Wasting Away Again in Manhattanville

by PG

"Those who govern the City were not confronted with the need to remove blight in the Fort Trumbull area, but their determination that the area was sufficiently distressed to justify a program of economic rejuvenation is entitled to our deference." -- Justice Stevens for the Kelo majority.

Searching for my just compensation...

"While our goal is to ensure that Columbia has the space needed to carry out its mission of teaching, research, and patient care in Upper Manhattan in the decades ahead, we also aim to help revitalize economic, civic, and cultural life in a project area that has not thrived in recent decades." -- President Bollinger.

Some people say that it's the lib'rals to blame...

(I'm not quite clear on why Columbia Law conservatives haven't rallied to defend Manhattanville from Columbia's takeover -- perhaps because people on the left have?

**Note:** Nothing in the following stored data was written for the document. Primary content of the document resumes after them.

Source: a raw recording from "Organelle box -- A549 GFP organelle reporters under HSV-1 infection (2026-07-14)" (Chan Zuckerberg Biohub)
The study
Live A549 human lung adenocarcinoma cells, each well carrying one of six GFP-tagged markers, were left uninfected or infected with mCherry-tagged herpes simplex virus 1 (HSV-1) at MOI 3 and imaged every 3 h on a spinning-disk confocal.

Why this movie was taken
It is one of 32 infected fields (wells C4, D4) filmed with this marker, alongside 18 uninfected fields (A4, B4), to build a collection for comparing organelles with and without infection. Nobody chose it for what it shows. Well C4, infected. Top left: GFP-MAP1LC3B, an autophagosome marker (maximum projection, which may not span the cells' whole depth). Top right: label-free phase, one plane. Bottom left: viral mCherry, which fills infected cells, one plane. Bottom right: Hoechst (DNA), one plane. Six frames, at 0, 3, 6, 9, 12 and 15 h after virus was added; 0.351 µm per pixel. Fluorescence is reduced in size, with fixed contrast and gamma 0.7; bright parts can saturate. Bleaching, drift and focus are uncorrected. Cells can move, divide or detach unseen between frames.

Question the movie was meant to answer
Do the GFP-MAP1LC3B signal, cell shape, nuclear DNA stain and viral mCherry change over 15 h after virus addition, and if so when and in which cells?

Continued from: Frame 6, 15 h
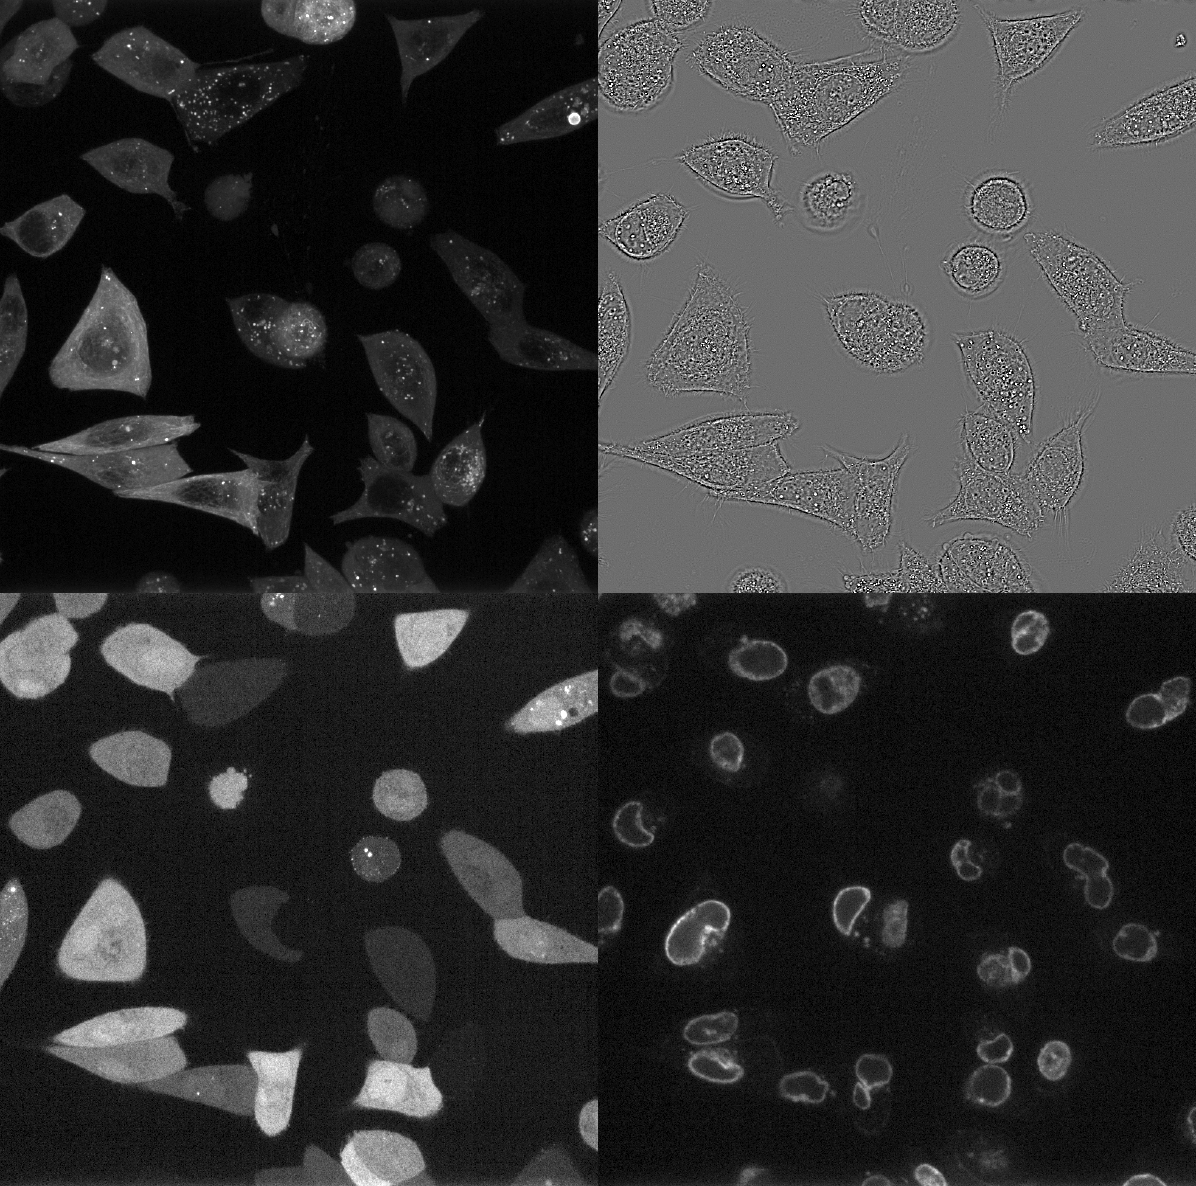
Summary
Incoming HSV-1 first makes the cell population contract, then takes over host nuclei cell by cell until almost every cell expresses virus. At 0 h, spread A549 cells carried diffuse LC3B, puncta and some filaments, with no mCherry. By 3 h one cell expressed mCherry, but many negative cells had already rounded; cell-covered area fell from 58% of the field at 0 h to 34% at 6 h without loss of nuclei, while uninfected fields spread. Positive cells reached about thirteen at 6 h and twenty-five at 9 h, and by 15 h only one was clearly negative. Host DNA in positive cells withdrew into rims, crescents or lobes, as expected if viral replication compartments fill the nucleus [PMC6832731], though no marker here shows those compartments. Several rounded cells re-spread, while one blebbed at 12 h and had probably begun dying by 15 h. Nuclear number was the same at 15 h as at 0 h, whereas it rose in both uninfected fields, suggesting that proliferation stopped. LC3B puncta rose and fell in individual cells but were sparser in strongly positive ones by 12–15 h. Lipidation and lysosomal clearance both set puncta number, so the direction of flux remains unknown.

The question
Largely answered. mCherry is absent at 0 h, in one cell at 3 h, then spreads and brightens through 15 h. The DNA stain changes with it, from filled, textured nuclei to rims, most convincingly at 9–15 h; uninfected nuclei stay filled, and in the central pair only the newly positive cell's nucleus becomes rimmed at 12 h. Cell shape changes from 3 h, mostly before detectable mCherry, and is partly reversible. Two other infected fields, one from another well, also contract by 3 h and two uninfected ones do not, so contraction goes with the inoculum rather than routine handling. LC3B has no single course. An early fall in puncta also occurs in uninfected cells; from 12 h, strongly positive cells hold about half the puncta density of negative or faint ones, with exceptions. Total marker also dims late, more than in uninfected fields. These are a few fields, not independent experiments, and focus and bleaching limit comparisons of DNA-stain brightness.

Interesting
1. Cells contract before detectable mCherry, and some re-spread while expressing it. This could be a transient response to entry, early viral proteins or other inoculum components. I am confident of the sequence and of the difference from uninfected wells, not the cause. Compare UV-inactivated virus and virus-free inoculum with faster imaging of adhesions and actomyosin.

2. Some positive nuclei progress from indented or elongated outlines (9 h) to adjoining lobes (12–15 h), notably the upper of the paired cells at right and the right-edge cell. Replication compartments may deform a weakened lamina; in other work, HSV-1 US3 modifies lamin A/C [PMC12676521]. Moderately sure of the shape, since single planes could mislead. Image lamin and ICP8 in three dimensions, with and without polymerase inhibitor or viral US3.

3. Late or negative cells are richer in LC3B puncta than strongly positive ones, as in the upper-left neighbour, the central pair and the spindle cell; two other infected fields show broadly the same ordering. Autophagy might delay infection, advancing infection might reduce puncta, or late cells might accumulate uncleared ones. Moderate confidence in the pattern, low in the cause: there are few cells, and some strongly positive ones keep puncta. Track puncta against mCherry onset across all 32 fields, then test ATG5 loss, bafilomycin and a virus unable to bind Beclin 1.

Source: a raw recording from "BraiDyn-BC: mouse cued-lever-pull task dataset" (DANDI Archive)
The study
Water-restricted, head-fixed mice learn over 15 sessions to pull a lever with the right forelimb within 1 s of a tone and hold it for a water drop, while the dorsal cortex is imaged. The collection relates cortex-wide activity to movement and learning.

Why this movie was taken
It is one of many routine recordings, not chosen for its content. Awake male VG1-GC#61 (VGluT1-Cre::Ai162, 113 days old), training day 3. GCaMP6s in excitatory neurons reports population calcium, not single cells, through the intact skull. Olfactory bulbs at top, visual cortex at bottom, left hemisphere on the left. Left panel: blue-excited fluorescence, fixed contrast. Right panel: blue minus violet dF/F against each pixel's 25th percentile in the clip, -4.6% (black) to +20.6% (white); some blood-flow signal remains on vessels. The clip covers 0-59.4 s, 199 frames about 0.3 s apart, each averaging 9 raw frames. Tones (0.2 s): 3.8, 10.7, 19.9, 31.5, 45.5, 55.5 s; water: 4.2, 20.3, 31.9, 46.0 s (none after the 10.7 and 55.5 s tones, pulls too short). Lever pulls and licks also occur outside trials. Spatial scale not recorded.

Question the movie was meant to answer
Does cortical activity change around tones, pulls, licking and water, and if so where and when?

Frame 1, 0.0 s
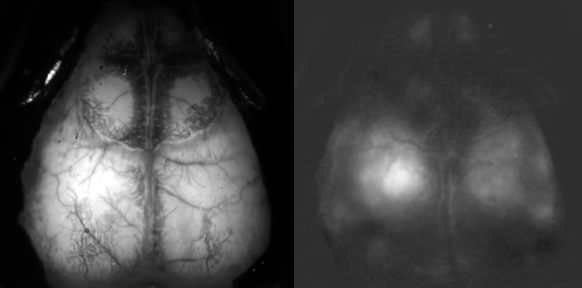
The filmed system is the dorsal cortex of an awake mouse, both hemispheres seen through intact skull, with the olfactory bulbs ahead and visual cortex behind. Excitatory neurons carry GCaMP6s, which brightens as spiking and synaptic input raise calcium. Each pixel pools many cells and their neurites, and the sensor takes roughly 0.4-0.7 s to lose half its signal in other transgenic mice [PMC4177405], so it tracks regional activity rather than spikes. Normally, sensory areas receive input through the thalamus, motor and premotor areas help drive movement, and each forelimb is represented mainly in the opposite hemisphere. The experiment asks how these areas respond as a mouse still learning links tone, right-forelimb pull, licking and water.

The cortex is already active, 3.8 s before the first tone. Excitatory population calcium is high in left parietal cortex, probably limb or trunk somatosensory cortex judging by its position, with a weaker, broader rise at the matching right-hemisphere site. Midline frontal cortex and most of posterior cortex are near baseline, and the bulbs are only slightly raised. The left bias fits recent right-limb movement, such as a postural adjustment; no lever pull is recorded here, so any pull must have come before the clip. One frame cannot show the cause. Faint vessel outlines reflect residual blood-flow signal, though the broad focus is too large and area-shaped to be a vessel.

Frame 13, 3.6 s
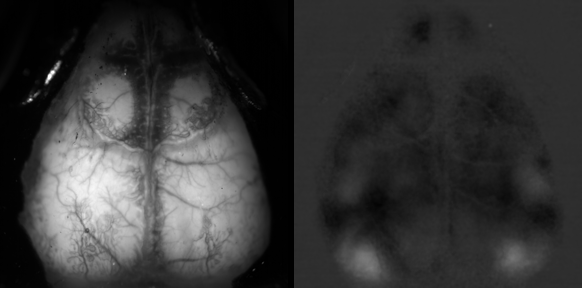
The parietal activation ends and visual cortex becomes the most active region, all before the first tone. Calcium in the left limb/trunk focus is still high at 0.6 s, drops sharply by 1.2 s and is nearly gone by 2.4 s, while the weaker right-hemisphere rise has mostly faded by 1.2 s. That speed fits GCaMP6s clearing after a brief burst of excitatory firing, so the earlier activity was a passing event. No pull or lick is recorded and body load is low, about half the session average or less, so a driving movement was either small or over before the clip began.

Posterolateral visual cortex rises first on the left, at about 1.2 s, then on both sides by 1.8 s, and stays active, with fluctuations, to 3.6 s. Matched foci suggest spontaneous activity coordinated through the callosum or shared thalamic drive: in other mice sitting still, ongoing cortical activity is largely bilateral [PMC6510533]. Eye movements or a visual stimulus could also do this. Frontal motor areas stay at or below baseline, giving no sign of strong preparation for a pull. The bulbs also fall below baseline, possibly through changed sniffing or residual blood-flow signal.

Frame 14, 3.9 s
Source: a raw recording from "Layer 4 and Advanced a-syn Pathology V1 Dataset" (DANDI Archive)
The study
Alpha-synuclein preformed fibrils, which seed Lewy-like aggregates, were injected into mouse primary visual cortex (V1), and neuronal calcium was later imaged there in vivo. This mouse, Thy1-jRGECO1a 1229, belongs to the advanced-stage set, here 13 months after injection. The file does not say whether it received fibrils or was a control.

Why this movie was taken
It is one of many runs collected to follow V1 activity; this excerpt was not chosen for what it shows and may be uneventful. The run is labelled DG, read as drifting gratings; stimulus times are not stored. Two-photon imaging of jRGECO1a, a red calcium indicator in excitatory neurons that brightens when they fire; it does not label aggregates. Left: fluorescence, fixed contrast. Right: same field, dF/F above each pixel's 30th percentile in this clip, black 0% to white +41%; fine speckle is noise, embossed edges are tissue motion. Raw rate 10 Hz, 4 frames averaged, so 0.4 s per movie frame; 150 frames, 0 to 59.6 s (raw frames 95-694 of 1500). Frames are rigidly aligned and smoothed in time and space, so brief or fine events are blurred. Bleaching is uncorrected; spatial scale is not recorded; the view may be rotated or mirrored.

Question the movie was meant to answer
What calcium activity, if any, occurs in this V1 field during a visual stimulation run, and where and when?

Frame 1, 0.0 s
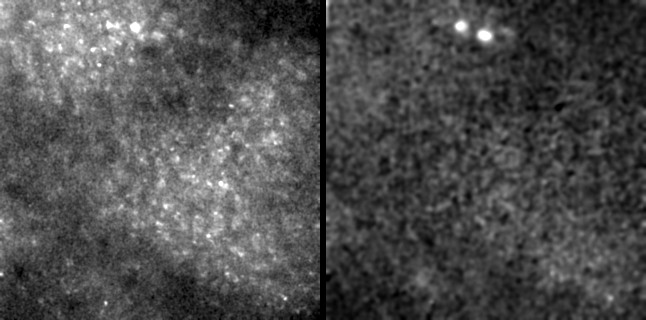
This is a patch of mouse visual cortex in which excitatory neurons carry jRGECO1a. When a neuron spikes, voltage-gated channels admit calcium, the indicator binds it and brightens, and pumps and buffers then clear the calcium over hundreds of milliseconds or longer. In healthy V1, many of these cells fire to edges drifting in a preferred direction, and inhibition keeps the responding set sparse. Seeded alpha-synuclein can disturb synapses and excitability in other work, but this animal's treatment is not given and aggregates are unlabelled, so the run can show only who is active and when.

At the start, strong activity is sparse. Two neighbouring compact sites near one edge of the field are far above their own baselines, at or near the dF/F ceiling; one coincides with the brightest spot in the fluorescence view, the other with a dimmer spot beside it. They could be two cell bodies, or processes of one cell cut by the imaging plane. Since they are elevated in the first frame, their onset is unseen, and a grating response cannot be told from spontaneous firing. The rest of the tissue is not at baseline either: the whole field sits about 11% above its reference level, and about 15% in the opposite corner. An elevation this broad could be shared neuropil calcium, but indicator that has not yet bleached would look the same. The dim bands in the fluorescence are probably shadows of overlying vessels or uneven labelling, not silenced tissue.

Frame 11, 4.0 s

And more, or maybe less, seriously, what did Justice Thomas mean by the first paragraph of his Kelo dissent? "Long ago, William Blackstone wrote that 'the law of the land ... postpone[s] even public necessity to the sacred and inviolable rights of private property.' The Framers embodied that principle in the Constitution, allowing the government to take property not for 'public necessity,' but instead for 'public use.'" Isn't "necessity" actually a more demanding standard than "use"?)

June 18, 2007 06:00 PM | TrackBack
Comments

"Necessity" and "Use" aren't just two values on the same scale, so one isn't strictly more demanding than the others. One goes to the scope of the government's desire, the other goes to the reason for the government's seizure. Thomas's (really, Blackstone's) point is that the government can't have somebody else's property merely because it wants it, even if the government wants it very badly; it can only have it if it attends to use it itself.

So if the government wants property for a non-necessary use (like government-owned national parks), it satisfies a public use test even where it might not satisfy a public-necessity test, and it's true therefore that the Framer's test is not, strictly speaking, always more demanding than a public-necessity test might be, but I don't think Thomas claimed that. He just pointed out that the 20th-century test is the one explicitly rejected, rather than embraced, by Blackstone and the Framers.